_TASK INSTRUCTIONS_
Would you copy every line of the listing below that includes the word "consistent"?

_TASK DATA_
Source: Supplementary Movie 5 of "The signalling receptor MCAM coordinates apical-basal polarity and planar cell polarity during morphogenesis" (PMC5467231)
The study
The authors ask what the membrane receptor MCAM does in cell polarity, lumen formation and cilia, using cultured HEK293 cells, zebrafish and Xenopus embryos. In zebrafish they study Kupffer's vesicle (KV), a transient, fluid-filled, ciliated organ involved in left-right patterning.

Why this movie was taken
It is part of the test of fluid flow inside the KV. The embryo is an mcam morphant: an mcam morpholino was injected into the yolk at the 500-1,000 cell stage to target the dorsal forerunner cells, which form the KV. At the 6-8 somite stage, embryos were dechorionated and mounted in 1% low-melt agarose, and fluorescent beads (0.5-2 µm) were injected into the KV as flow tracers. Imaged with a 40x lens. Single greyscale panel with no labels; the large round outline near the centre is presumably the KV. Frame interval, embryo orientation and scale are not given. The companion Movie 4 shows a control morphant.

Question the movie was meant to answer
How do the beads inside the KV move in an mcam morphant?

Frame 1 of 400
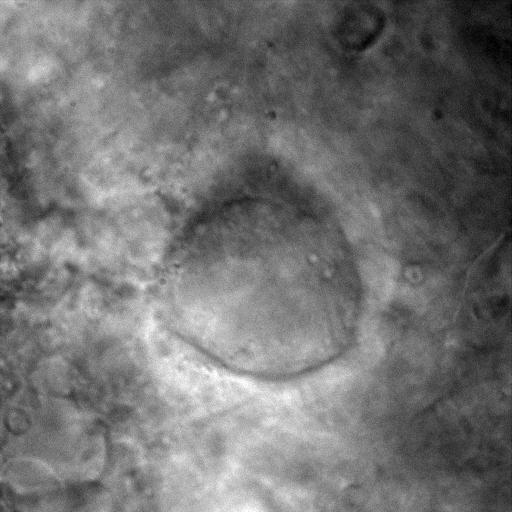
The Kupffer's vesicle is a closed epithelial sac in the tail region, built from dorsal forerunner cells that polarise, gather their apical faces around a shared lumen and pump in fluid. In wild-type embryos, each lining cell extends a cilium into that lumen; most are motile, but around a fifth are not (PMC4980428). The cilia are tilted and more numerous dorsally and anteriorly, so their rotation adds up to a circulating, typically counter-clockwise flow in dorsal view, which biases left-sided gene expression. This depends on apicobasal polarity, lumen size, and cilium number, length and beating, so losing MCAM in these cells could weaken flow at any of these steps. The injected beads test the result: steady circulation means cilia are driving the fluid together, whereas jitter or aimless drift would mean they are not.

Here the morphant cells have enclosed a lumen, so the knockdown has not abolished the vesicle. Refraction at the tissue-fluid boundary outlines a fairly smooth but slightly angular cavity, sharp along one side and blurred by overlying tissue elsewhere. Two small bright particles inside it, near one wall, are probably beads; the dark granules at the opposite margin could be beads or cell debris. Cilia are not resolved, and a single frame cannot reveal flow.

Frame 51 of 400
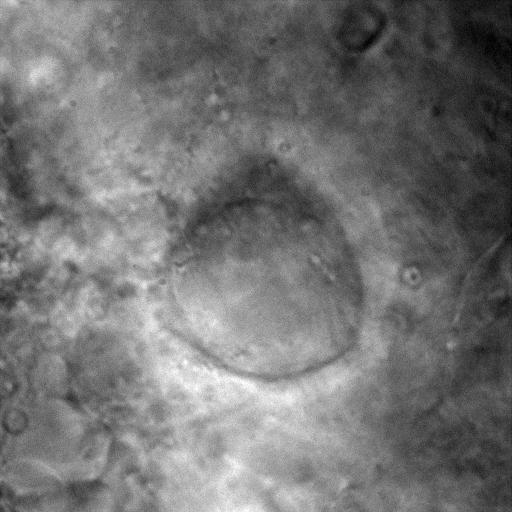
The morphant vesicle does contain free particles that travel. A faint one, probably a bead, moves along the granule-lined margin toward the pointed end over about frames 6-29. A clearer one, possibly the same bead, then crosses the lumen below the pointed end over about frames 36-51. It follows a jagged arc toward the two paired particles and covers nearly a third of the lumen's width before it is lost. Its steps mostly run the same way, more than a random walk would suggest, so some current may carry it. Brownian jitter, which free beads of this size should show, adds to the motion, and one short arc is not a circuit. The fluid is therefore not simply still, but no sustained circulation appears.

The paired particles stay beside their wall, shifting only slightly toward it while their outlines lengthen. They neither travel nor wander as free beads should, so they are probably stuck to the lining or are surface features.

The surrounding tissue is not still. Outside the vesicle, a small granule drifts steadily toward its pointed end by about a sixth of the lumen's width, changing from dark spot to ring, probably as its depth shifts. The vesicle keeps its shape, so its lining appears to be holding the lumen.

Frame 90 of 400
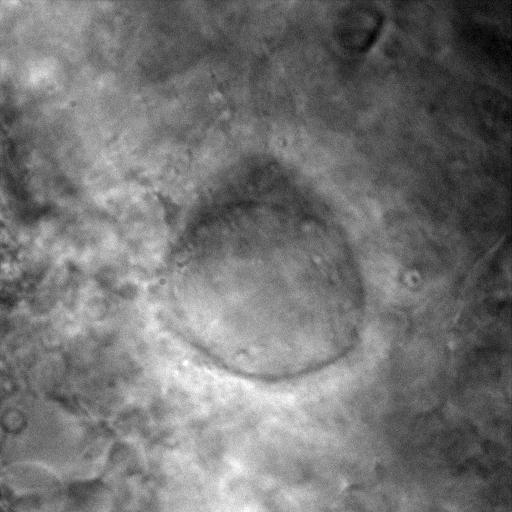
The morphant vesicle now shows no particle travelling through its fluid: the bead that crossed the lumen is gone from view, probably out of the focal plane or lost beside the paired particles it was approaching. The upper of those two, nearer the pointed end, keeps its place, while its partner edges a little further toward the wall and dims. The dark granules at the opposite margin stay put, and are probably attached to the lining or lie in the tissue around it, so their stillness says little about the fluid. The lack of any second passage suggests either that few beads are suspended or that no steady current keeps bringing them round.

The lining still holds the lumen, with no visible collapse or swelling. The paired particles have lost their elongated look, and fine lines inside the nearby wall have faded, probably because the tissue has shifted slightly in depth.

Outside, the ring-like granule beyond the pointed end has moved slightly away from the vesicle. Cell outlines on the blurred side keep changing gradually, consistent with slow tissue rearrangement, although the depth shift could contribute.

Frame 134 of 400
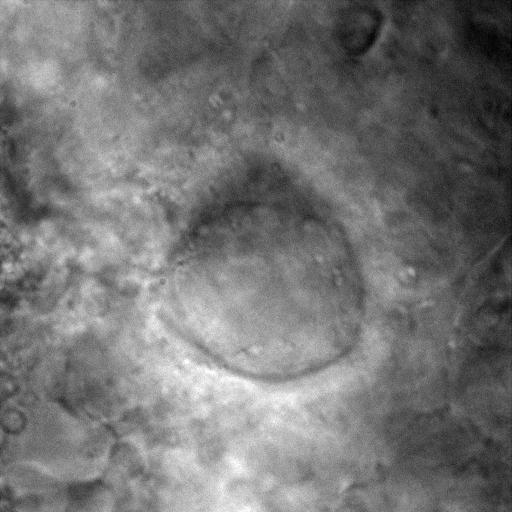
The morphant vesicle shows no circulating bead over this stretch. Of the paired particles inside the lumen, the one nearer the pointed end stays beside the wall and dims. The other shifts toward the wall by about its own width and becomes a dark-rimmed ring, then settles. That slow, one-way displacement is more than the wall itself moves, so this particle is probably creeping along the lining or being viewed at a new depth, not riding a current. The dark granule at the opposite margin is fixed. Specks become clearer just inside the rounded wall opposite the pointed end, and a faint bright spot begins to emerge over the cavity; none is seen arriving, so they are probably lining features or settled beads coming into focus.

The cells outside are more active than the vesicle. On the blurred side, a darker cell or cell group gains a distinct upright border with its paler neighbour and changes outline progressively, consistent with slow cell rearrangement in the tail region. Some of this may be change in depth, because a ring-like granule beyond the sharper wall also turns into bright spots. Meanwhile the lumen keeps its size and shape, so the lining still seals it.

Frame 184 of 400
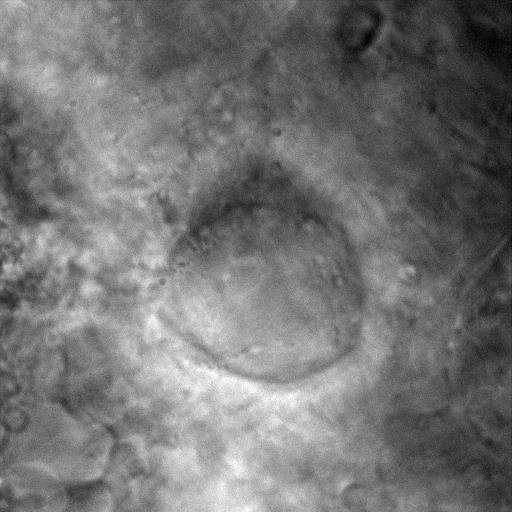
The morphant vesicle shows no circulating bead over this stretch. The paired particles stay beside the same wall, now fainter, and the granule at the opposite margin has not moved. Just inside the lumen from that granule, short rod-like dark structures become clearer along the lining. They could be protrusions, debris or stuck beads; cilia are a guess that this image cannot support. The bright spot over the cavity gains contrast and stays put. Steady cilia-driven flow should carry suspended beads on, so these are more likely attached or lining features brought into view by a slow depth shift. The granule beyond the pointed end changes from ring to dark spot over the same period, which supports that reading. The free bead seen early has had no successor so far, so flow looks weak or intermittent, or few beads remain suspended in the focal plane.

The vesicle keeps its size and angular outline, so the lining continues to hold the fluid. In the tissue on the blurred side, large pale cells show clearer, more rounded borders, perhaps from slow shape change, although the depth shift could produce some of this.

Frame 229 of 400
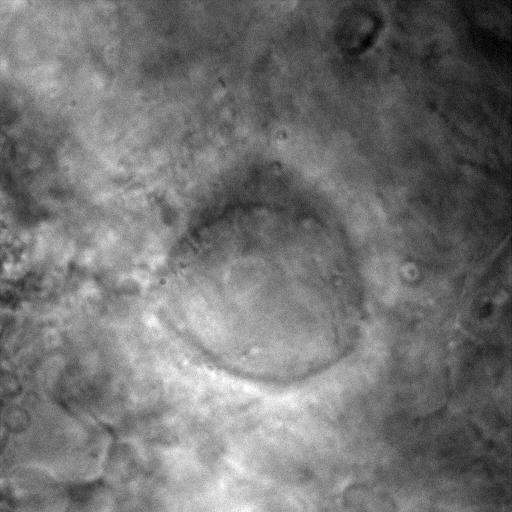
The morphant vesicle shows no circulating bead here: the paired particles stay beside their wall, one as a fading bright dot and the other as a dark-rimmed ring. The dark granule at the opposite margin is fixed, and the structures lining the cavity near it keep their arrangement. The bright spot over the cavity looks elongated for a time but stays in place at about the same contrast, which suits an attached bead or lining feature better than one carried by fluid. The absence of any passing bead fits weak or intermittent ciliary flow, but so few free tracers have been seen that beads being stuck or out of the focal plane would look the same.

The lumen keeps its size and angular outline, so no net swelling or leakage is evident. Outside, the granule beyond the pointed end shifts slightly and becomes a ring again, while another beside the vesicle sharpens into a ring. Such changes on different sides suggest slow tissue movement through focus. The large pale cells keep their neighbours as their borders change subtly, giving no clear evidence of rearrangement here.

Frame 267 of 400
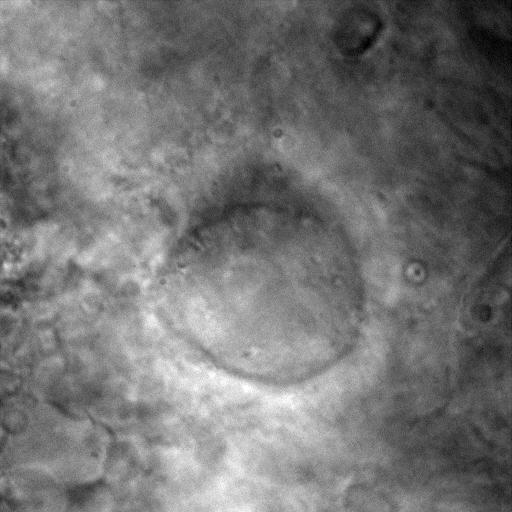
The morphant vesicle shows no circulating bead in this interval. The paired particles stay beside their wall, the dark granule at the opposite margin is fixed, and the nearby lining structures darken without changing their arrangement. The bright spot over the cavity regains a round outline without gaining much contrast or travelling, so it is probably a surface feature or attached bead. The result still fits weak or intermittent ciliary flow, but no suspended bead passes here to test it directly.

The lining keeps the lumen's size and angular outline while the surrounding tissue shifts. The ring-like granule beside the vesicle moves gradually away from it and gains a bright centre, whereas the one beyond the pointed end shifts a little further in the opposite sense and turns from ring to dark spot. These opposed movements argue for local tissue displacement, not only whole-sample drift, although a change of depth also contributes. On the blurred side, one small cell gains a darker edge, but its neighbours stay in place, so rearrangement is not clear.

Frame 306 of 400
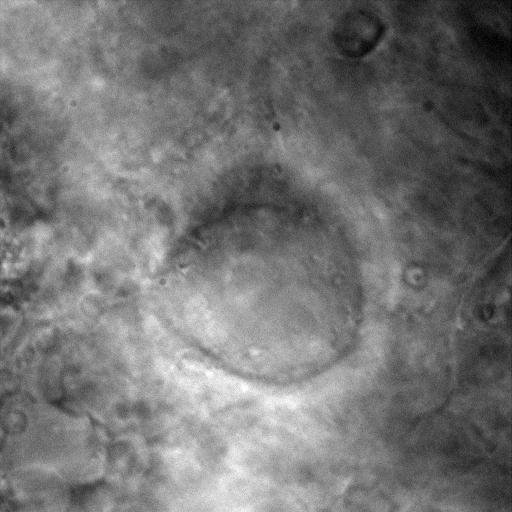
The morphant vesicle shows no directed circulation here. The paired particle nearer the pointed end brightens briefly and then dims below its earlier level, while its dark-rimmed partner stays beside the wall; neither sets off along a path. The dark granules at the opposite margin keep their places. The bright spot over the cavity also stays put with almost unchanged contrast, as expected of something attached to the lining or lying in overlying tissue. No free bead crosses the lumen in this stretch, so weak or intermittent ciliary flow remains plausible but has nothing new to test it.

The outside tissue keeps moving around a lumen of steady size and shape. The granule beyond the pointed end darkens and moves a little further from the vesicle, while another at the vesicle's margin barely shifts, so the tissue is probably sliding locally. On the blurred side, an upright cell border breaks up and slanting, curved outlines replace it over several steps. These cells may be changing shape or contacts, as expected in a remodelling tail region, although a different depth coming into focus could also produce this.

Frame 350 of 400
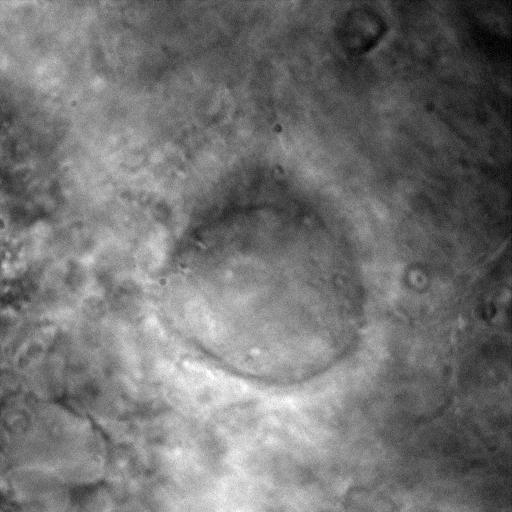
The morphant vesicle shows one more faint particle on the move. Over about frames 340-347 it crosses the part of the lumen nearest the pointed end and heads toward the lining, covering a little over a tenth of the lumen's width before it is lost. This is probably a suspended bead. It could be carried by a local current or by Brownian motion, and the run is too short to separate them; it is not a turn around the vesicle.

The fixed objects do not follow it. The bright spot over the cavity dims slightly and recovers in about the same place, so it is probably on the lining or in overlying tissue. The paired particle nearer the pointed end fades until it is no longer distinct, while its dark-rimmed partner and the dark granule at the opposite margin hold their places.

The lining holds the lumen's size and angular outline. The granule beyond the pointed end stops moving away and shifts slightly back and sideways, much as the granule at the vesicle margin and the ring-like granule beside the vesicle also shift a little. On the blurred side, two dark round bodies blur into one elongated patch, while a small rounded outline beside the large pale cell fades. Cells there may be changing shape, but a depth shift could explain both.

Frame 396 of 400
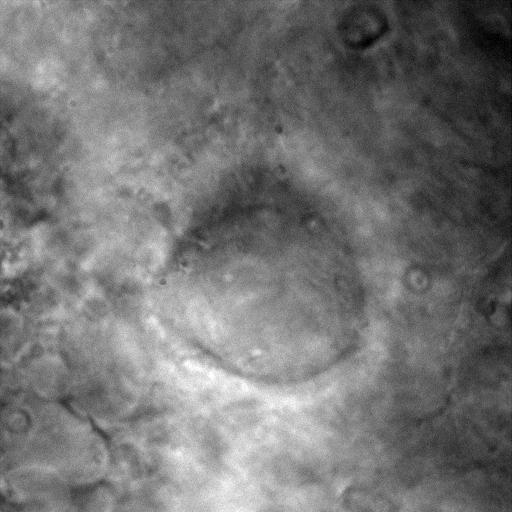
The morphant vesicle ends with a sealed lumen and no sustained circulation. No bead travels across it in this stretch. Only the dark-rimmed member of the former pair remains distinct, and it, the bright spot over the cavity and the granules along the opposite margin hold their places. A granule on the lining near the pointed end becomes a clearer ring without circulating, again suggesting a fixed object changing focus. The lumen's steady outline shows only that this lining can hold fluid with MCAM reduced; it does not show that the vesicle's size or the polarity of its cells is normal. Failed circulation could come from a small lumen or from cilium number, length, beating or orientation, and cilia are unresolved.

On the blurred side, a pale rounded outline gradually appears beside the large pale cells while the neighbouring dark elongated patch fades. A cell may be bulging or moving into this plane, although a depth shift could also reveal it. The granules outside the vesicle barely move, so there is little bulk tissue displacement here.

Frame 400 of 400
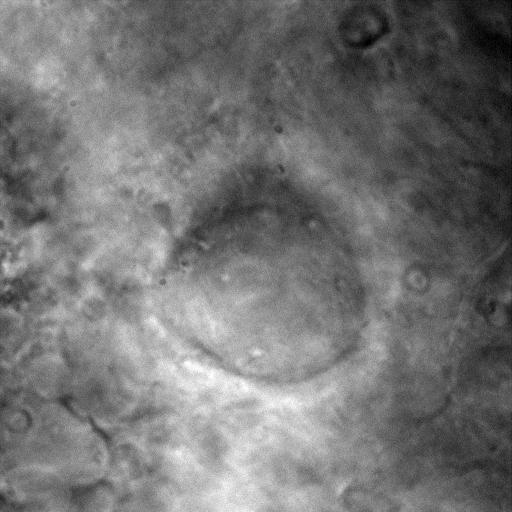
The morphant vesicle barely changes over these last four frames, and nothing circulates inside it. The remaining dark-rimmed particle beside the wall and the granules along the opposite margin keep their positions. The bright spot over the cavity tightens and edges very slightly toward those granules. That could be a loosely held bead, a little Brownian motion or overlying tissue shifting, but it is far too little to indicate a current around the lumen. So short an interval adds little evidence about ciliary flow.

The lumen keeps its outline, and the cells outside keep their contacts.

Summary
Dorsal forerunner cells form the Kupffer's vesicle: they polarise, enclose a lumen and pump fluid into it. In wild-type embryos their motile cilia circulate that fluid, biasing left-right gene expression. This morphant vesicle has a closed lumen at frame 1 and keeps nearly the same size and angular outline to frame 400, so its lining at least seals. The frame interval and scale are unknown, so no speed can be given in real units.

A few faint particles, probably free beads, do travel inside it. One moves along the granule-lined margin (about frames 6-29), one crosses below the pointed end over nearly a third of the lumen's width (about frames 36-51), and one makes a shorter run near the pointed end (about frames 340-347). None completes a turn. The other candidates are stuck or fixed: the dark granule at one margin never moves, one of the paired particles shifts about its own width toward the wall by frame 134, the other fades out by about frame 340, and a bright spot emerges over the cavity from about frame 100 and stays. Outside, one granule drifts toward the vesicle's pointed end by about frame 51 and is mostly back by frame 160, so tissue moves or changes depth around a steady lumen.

_COMPLETED TASK_
Outside, the ring-like granule beyond the pointed end has moved slightly away from the vesicle. Cell outlines on the blurred side keep changing gradually, consistent with slow tissue rearrangement, although the depth shift could contribute.
The cells outside are more active than the vesicle. On the blurred side, a darker cell or cell group gains a distinct upright border with its paler neighbour and changes outline progressively, consistent with slow cell rearrangement in the tail region. Some of this may be change in depth, because a ring-like granule beyond the sharper wall also turns into bright spots. Meanwhile the lumen keeps its size and shape, so the lining still seals it.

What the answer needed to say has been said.